Last Updated: Friday - 09/24/2010
Week of November 18, 2002
Church objects to plan for school lawsuits
Ottawa may sabotage its own initiative, says CCCB spokesman
By ART BABYCH Canadian Catholic News Ottawa
A plan to speed up the settlement of thousands of Indian residential school lawsuits may go before the federal cabinet soon but the question of whether the churches will be involved is up in the air.
Quoting unnamed sources, The Canadian Press reported Nov. 10 that the plan, which would move the lawsuits out of the courts and into the hands of adjudicators, is set to go before cabinet by the end of November.

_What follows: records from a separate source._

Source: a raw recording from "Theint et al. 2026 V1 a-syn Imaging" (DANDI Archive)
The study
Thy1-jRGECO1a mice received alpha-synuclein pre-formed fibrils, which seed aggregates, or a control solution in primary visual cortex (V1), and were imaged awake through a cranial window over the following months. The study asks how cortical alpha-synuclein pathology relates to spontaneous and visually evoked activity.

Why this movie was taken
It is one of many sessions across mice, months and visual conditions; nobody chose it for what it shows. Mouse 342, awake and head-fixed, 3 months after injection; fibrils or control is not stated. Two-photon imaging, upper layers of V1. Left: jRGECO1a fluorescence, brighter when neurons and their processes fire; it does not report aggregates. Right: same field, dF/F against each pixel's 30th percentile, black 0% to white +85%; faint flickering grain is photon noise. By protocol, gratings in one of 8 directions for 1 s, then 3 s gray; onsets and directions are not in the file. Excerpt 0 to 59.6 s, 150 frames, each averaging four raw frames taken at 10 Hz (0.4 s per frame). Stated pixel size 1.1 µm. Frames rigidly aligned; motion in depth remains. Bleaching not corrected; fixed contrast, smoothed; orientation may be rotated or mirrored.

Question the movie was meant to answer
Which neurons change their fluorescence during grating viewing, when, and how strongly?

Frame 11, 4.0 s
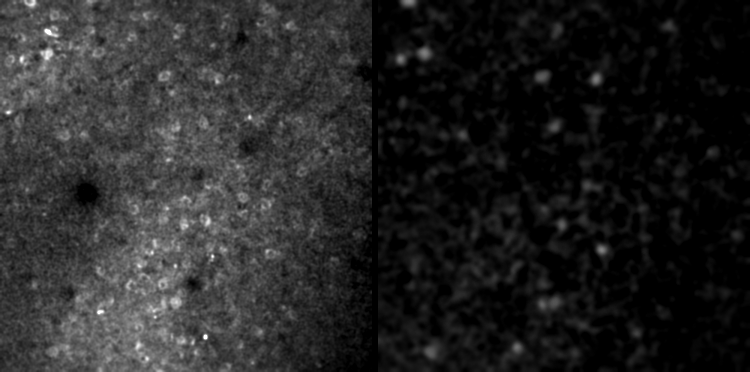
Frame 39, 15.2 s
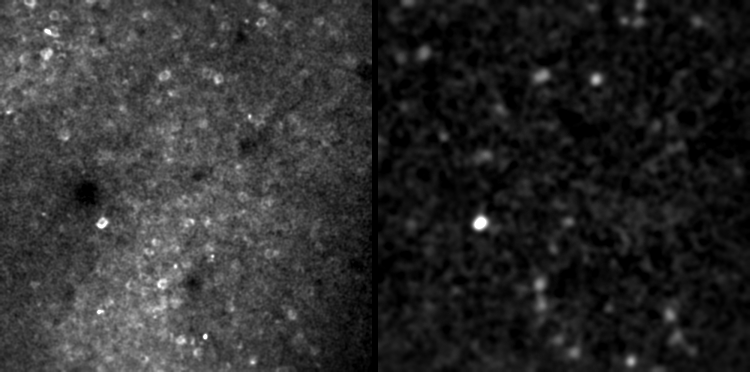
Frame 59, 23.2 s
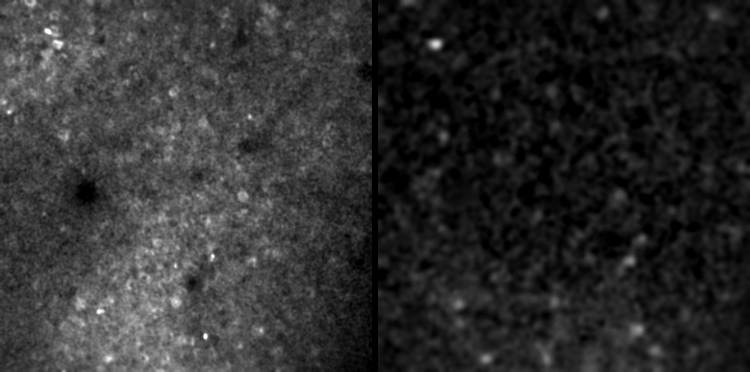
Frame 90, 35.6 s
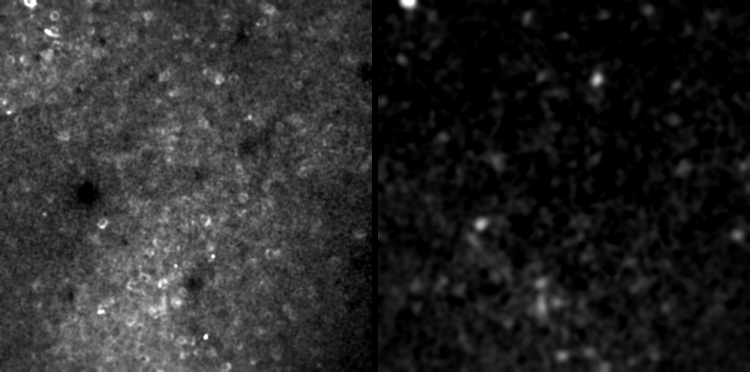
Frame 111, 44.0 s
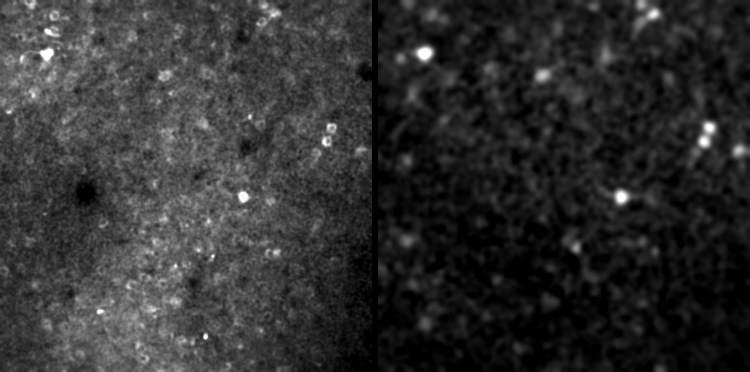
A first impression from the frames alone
Neuron-by-neuron population pattern returns after 32 s, revealing a fixed eight-grating order without any stimulus log. Seen: the same somata light at 3.2 and 35.2-35.6 s, 15.2 and 47.6 s, 19.2 and 51.2 s, and 23.6 and 55.6 s. The notes give a mean correlation of 0.70 at this spacing, against about 0.2 at most others. Protocol: eight gratings of 4 s make 32 s. Inference: selective visual drive in a fixed order. This gives a way to label stimulus position in a file with no onsets.

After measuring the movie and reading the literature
Grating directions appear to repeat in fixed order
In this mouse's visual cortex a similar set of neurons lights up again every 32 seconds, which is what eight 4-second grating trials shown in the same order each round would produce, so repeats of a trial can be matched in the movie although the stimulus log is missing.

First, what could not be tested: there is no stimulus log and no full session, and each clip holds fewer than two cycles. The fixed order is therefore inferred. After removing the response common to all trials, 32.0 s stays the top delay only in the main movie; two others peak at 32.4 s and two, mice 307 and 271, lose the 32 s maximum.

Neurons in mouse V1 prefer particular grating directions. If eight gratings, each taking 4 s with its gray gap, are cycled in the same order, the same cells should fire every 32 s. The main movie shows this. Correlating the images with themselves at every delay gives peaks every 4.0 s, the tallest at 32.0 s. All seven frame pairs tested exceed other trials at the same phase, and the same spots are seen relighting. The best match of a trial is the one eight trials away in 14 of 14 cases, with p=0.0002 after allowing for choice of phase. About a sixth of active spots, 25 of 150, repeat individually; most do not.

Focus similarity and overall brightness also repeat at 32 s, so motion in depth is a fair worry. In the main movie the pattern survives removing both, with 13 of 14 partners kept. Averaging or excerpting could not create it: the raw panel shows it too, and the black-screen movie, processed identically, has no 4 s comb.

It repeats. All four other grating movies peak at exactly 32.0 s, and in all five grating movies eight trials is the best of delays one to twelve. The effect is strong in mouse 342 at both ages and in mouse 328, moderate in 271 and weak in 307. The single black-screen movie gives p=0.13; after cleaning it gives p=0.009, resting partly on one trial pair, so as a negative control it is good but not perfect.

The best explanation is ordinary: selective visual responses to gratings in a fixed block order, about 93% likely. Reshuffled blocks would match consecutively once in 40,320.

This labels repeats, not directions. An apparent shared order across mice fell to chance in a test restricted to trials three to five apart. The record gives timing but not order, and the preprint was not readable. The nearest paper opened, PMC8397766, presented 12 directions in order to awake mice and found stable V1 responses. What remains is a practical note for reusing these files, with a warning that direction and sequence position may be confounded.

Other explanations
(1) Random order with chance matches: about 0.02. Lag 8 is the top lag in 5 of 5 grating movies, and 14 of 14 partners match in the main one.
(2) Stimulus-locked motion, focus change or common brightening as the main cause: about 0.03. Focus and brightness repeat at 32 s in the main movie (0.40, 0.41), but regressing them out leaves 13 of 14 partners. In 307 and 271 this rival is less firmly excluded, because the frame-level 32 s maximum goes when the 4 s average is removed. Depth motion was only approximated by image similarity.
(3) Intrinsic 32 s rhythm or learned sequence replay: about 0.02. The peak sits at 8 x 4 s in four mice and is not clear in the black-screen movie, which is from a different month and so not a same-day control.
(4) Processing: repeated frames, averaging, excerpting, baseline or smoothing: below 0.01. Consecutive frames always differ (minimum 9.4 grey levels); frames 32 s apart correlate only 0.55-0.69. Averaging four raw frames makes 4 s exactly ten frames but cannot create cell patterns 80 frames apart; the black-screen movie had the same processing; the peak is also in the raw panel, which has no dF/F baseline. Excerpting limits the claim to under two cycles per clip.

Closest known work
Nearest, PMC8397766 (opened): awake mouse V1 two-photon imaging, 8 repeats of 12 grating directions 'presented in order' for 2 s with 4 s gray, and stable grating responses across sessions. Same: fixed cyclic gratings and repeatable cell responses. Differs: GCaMP6s, 12 directions, order known from the protocol. What is left as new is only that a fixed order can be inferred from these unlabelled files.
PMC6136155 (opened): correlates population responses between two stimulus repeats in mouse V1 as a quality measure. Differs: labels known, order randomised.
PMC6448874 (opened): 8 directions in V1, random order in each repetition, the design our data argue against here.
PMC10849505 (abstract only): multi-day sequence learning in V1 L2/3; related risk, not tested here.
PMC11706777, Rastermap (abstract only): unsupervised discovery of activity patterns.

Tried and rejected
One common order across mice: trial-similarity matrices matched at first (7 of 10 movie pairs p below 0.05). The trials-3-to-5-apart test, which leaves out adjacent and near-adjacent trials, gave a joint match at chance (mean r 0.372, null 0.377, p=0.51; 1 of 10 pairs below 0.05), so it was dropped. This does not show that the orders differ.
Direction identity: in the main movie similar positions lie 3 or 5 trials apart (12 s and 20 s peaks), not 4 as an orderly 45-degree rotation would suggest if opposite directions drive the same cells. Not consistent across movies (342 at 1 month has a 16 s peak), so not decoded.
Common onset from recording start: estimated onsets fall at different phases of the 40-raw-frame cycle; no common offset found.
The trial-test p-values of checks did not include the choice of phase; a check replaces them.
A check failed for memory and was rerun as; a check was empty. A check's black-screen comparisons were undefined and are not used.

Ottawa would pay 70 per cent of the validated claims based on an established grid of offences, it said.
Abuse victims would have to turn to the Church and religious organizations that ran the schools on contract to the federal government for the remaining 30 per cent.
But Gerry Kelly, aboriginal affairs advisor for the Canadian Conference of Catholic Bishops, says that by tying the 70 per cent figure to its resolution framework Ottawa "may sabotage its own initiative."
If the news report is accurate, "What the government is doing is placing a condition on Church participation in such framework," Kelly said in a CCN interview Nov. 12. "And it is unacceptable."
The figure of 70 per cent means that "the government is going to offload to the plaintiff 30 per cent of the compensation award regardless of whether or not there's a Church organization that has the capacity or the obligation to assume the remaining 30 per cent," said Kelly.
"It imposes an arbitrary figure in terms of apportionment and the government already knows that the 30 per cent number is unsustainable by the churches."
If the government insists on agreements based on the 70 per cent formula, "It is not going to get the participation of Church organizations, even to the process of validation," said Kelly. "It may be a decent process but to tag onto that such an arbitrary element that has been the subject of negotiations and disagreement for the last three years" is unacceptable, he said.
Talks between the churches and the federal government broke down a year ago after Ottawa unilaterally agreed to pay 70 per cent of the cost of abuse claims reached out of court. The churches wanted a more comprehensive deal taking into account their ability to pay and a long-term healing process.
The Canadian Press report said that a team of adjudicators would reach settlements with 75 per cent of the more than 12,000 plaintiffs within seven years.
Catholic Church organizations are named in 73 per cent of the lawsuits and Anglican organizations in 18 per cent.